12.11.2025
Nach Veränderungen und Führungswechsel
Nach Jahren gemeinsamer Aufbauarbeit gaben die Gründungsgesellschafter ein Statement zur aktuellen Situation rund um das Team aus NRW ab. In einer öffentlichen Erklärung haben Renè Alexander Engel, Martin Wagner, David Wallen, Ottogerd Karasch und Markus Fong deutliche Kritik an der aktuellen Entwicklung des zweifachen ELF-Champions geäußert - und sich klar von der derzeitigen Führung distanziert.

Vor viereinhalb Jahren hatten die fünf Unterzeichner das Projekt Rhein Fire ins Leben gerufen - mit dem Ziel, "eine Organisation aufzubauen, wie wir sie uns in unserer aktiven Zeit immer gewünscht hätten", heißt es in der Erklärung.
Werte wie Professionalität, Fairness und echte Leidenschaft für den Sport hätten von Beginn an im Mittelpunkt gestanden. Wirtschaftlicher Gewinn sei dabei nie der Antrieb gewesen, sondern die Förderung des Sports und der Aufbau eines professionellen Football-Teams für die Fans in Nordrhein-Westfalen.

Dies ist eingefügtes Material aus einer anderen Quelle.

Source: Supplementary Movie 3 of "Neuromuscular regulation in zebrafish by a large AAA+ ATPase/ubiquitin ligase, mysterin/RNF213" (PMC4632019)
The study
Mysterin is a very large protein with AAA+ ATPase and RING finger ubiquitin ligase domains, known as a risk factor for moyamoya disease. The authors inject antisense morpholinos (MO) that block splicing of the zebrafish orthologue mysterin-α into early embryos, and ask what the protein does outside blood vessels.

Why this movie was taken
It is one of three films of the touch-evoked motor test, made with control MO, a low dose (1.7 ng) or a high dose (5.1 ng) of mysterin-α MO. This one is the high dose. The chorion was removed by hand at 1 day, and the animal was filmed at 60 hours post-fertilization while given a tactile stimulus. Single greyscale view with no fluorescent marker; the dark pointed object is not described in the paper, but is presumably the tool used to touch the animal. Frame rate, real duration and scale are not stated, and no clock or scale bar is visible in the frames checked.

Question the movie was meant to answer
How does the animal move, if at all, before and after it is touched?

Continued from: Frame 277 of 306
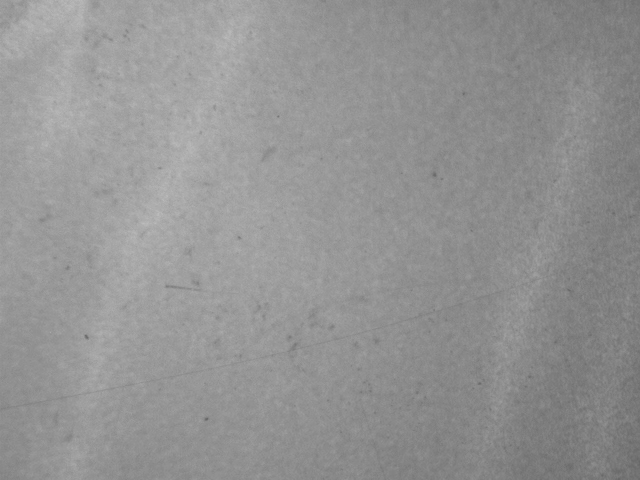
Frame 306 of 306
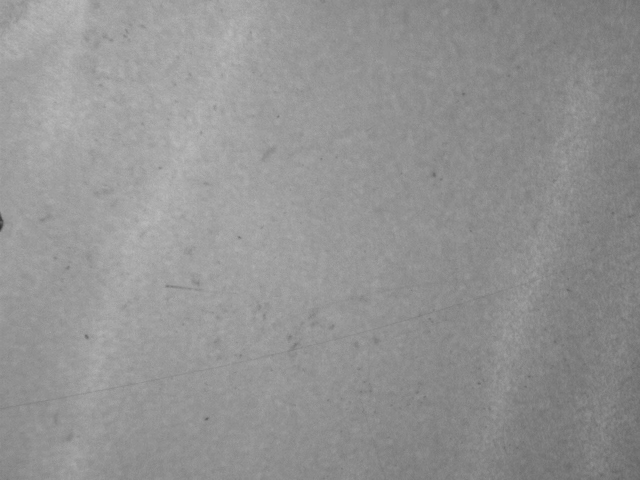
The embryo is out of view for most of this interval, so its motor output cannot be followed. From about frame 295 a small, dark, rounded edge appears at the border of the view, more than half a body length from where the tail left, and it barely shifts to the end. It may be the pigmented eye or another part of the head, which would mean the animal has turned or drifted back. The slow shift would then suggest that the swimming bout has slowed or stopped, as bouts normally do once spinal drive ends. But the fragment is too small to identify, the probe could be returning, and no trunk is visible to show bends.

What the movie supports is no clear active movement before touch, then an active bend within a few frames of the tail being displaced, followed by rhythmic bends and sustained alternating swimming. The touch-escape circuit and muscle thus retain substantial function at the high dose. The control larva in its own film goes much farther with each beat, so the deficit shown is in effective propulsion; this film cannot place it in nerve, muscle or body shape.

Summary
In zebrafish, touch excites skin sensory neurons, whose signals drive hindbrain and spinal circuits, motor neurons and segmented trunk muscle. This high-dose morphant rests on its side with a large yolk and thin trunk, without visible contraction in frames 1–6. During frames 8–12 the probe drags its tail, and the body pivots and flexes passively around the yolk. At frames 13–15 the tail slips free and bends away from the retreating probe, almost certainly by muscle contraction. A second bend peaks at frame 20, and from then on the trunk beats about once every five frames. Up to about frame 60 only right-side bends are conspicuous, while the animal rolls back-up and hardly advances. From about 64 the tail crosses to the left in each cycle, left strokes deepen and progress improves. Swimming continues through 99–199, with a front-to-rear lag of about one frame per beat, consistent with head-to-tail waves of contraction plus water drag. The beat slows slightly, falters with one slow cycle around 217–227, recovers to about six frames, and the tail leaves view after 266. The fragment seen from 295 cannot be identified.

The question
After touch the answer is clear: passive displacement (frames 8–12) gives way to active bends (14–21), then sustained alternating swimming over about three body lengths (99–238). High-dose mysterin-α knockdown therefore did not paralyse this animal or abolish its touch response. Before touch the evidence is thin: no active movement is seen in frames 1–6, but the probe already overlies the tail, so there is no undisturbed baseline. Compared with the control film, the main deficit is propulsion. The control larva reaches a full C-bend about three frames after its tail is moved and travels about 0.4 body length per beat; this animal reaches its first, shallower bend about six frames after displacement and travels only 0.1–0.15 body length per beat. The distance per beat does not depend on frame rate. If both films share a frame rate, the control also beats faster, about every 3.3 frames, and swims roughly four times faster in body lengths. The control film's caption, which has the larva out of view within 150 ms, suggests about 5 ms per frame and so a beat near 40 Hz here; this is an inference. Larvae at 3–5 days mostly beat at 20–40 Hz (PMC7029186), so the rhythm itself need not be abnormally slow. With one animal per dose, neither the size of the deficit nor its site in nerve or muscle is settled.

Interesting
First, the right-side bends of frames 14–60 already have the five-frame rhythm that later alternates clearly. The left strokes may have been hidden by the side-lying view, or left-side drive may have been recruited slowly. I favour a single rhythm from the start, but body roll keeps confidence low. High-speed filming of upright animals with paired motor-nerve recordings would test it.

Second, the animal beats regularly but gains little per beat. That points to poor thrust per stroke more than to loss of rhythm: weaker muscle, fewer recruited fibres, or a thin trunk pushing a large yolk, with the head yawing widely. The low distance per beat is measured; its cause is a guess. Stage-matched controls, muscle birefringence, isolated-muscle force measurements and morpholino-resistant mRNA rescue or mutants would help.

Third, the first recognizable bend comes around release (13–14), not during the pull (9–12). The control also bends at about the moment its tail leaves the probe, so the timing at release is not itself abnormal, although the interval from displacement is a few frames longer here. The two pulls were not matched. Calibrated water jets, compared with direct spinal or muscle stimulation, would separate sensory from motor delay.

Mit dieser Philosophie entwickelte sich Rhein Fire zwischen 2022 und 2024 zu einer der erfolgreichsten Marken im europäischen American Football, gekrönt durch die Meisterschaften 2023 und 2024.
Wie die Gesellschafter erklären, habe sich die Situation seit Oktober 2024 grundlegend verändert. Durch neue Mehrheitsverhältnisse in der Betreibergesellschaft hätten sie keinen Einfluss mehr auf die strategische Ausrichtung.
"In der Folge sind eigene, auch monetäre Interessen einzelner Mitgesellschafter in den Vordergrund getreten", heißt es in der Mitteilung. Zudem habe sich der Umgang innerhalb der Organisation deutlich gewandelt - "weg von den Werten, die für uns von Beginn an Grundlage des Projekts waren."
Zu den Folgen zählen laut Erklärung mehrere personelle Veränderungen: Ticketing-Manager Marc Nantke, Sportdirektor Max Paatz und Head Coach Jim Tomsula hätten die Organisation bereits verlassen.
Besonders kritisch äußern sich die Gründer über die Abkehr vom Namen und der Marke "Rhein Fire". Diese Entscheidung sei "kampflos" gefallen und widerspreche der Geschichte und Identität des Projekts. Für viele Fans und Wegbegleiter sei "Rhein Fire" mehr als ein Markenname gewesen, nämlich ein Symbol für Zusammenhalt und Erfolg.
Trotz der klaren Distanzierung bedanken sich die Unterzeichner ausdrücklich bei Fans, Partnern, Cheerleadern, Mitarbeitenden und Staff für ihre jahrelange Unterstützung. "Rhein Fire war für uns immer mehr als ein Team. Es war eine Familie."
Sie kündigten dennoch an, Gesellschafter zu bleiben und sich auch künftig im American Football engagieren zu wollen - "für die Werte, die diesen Sport ausmachen, und für die Menschen, die ihn leben."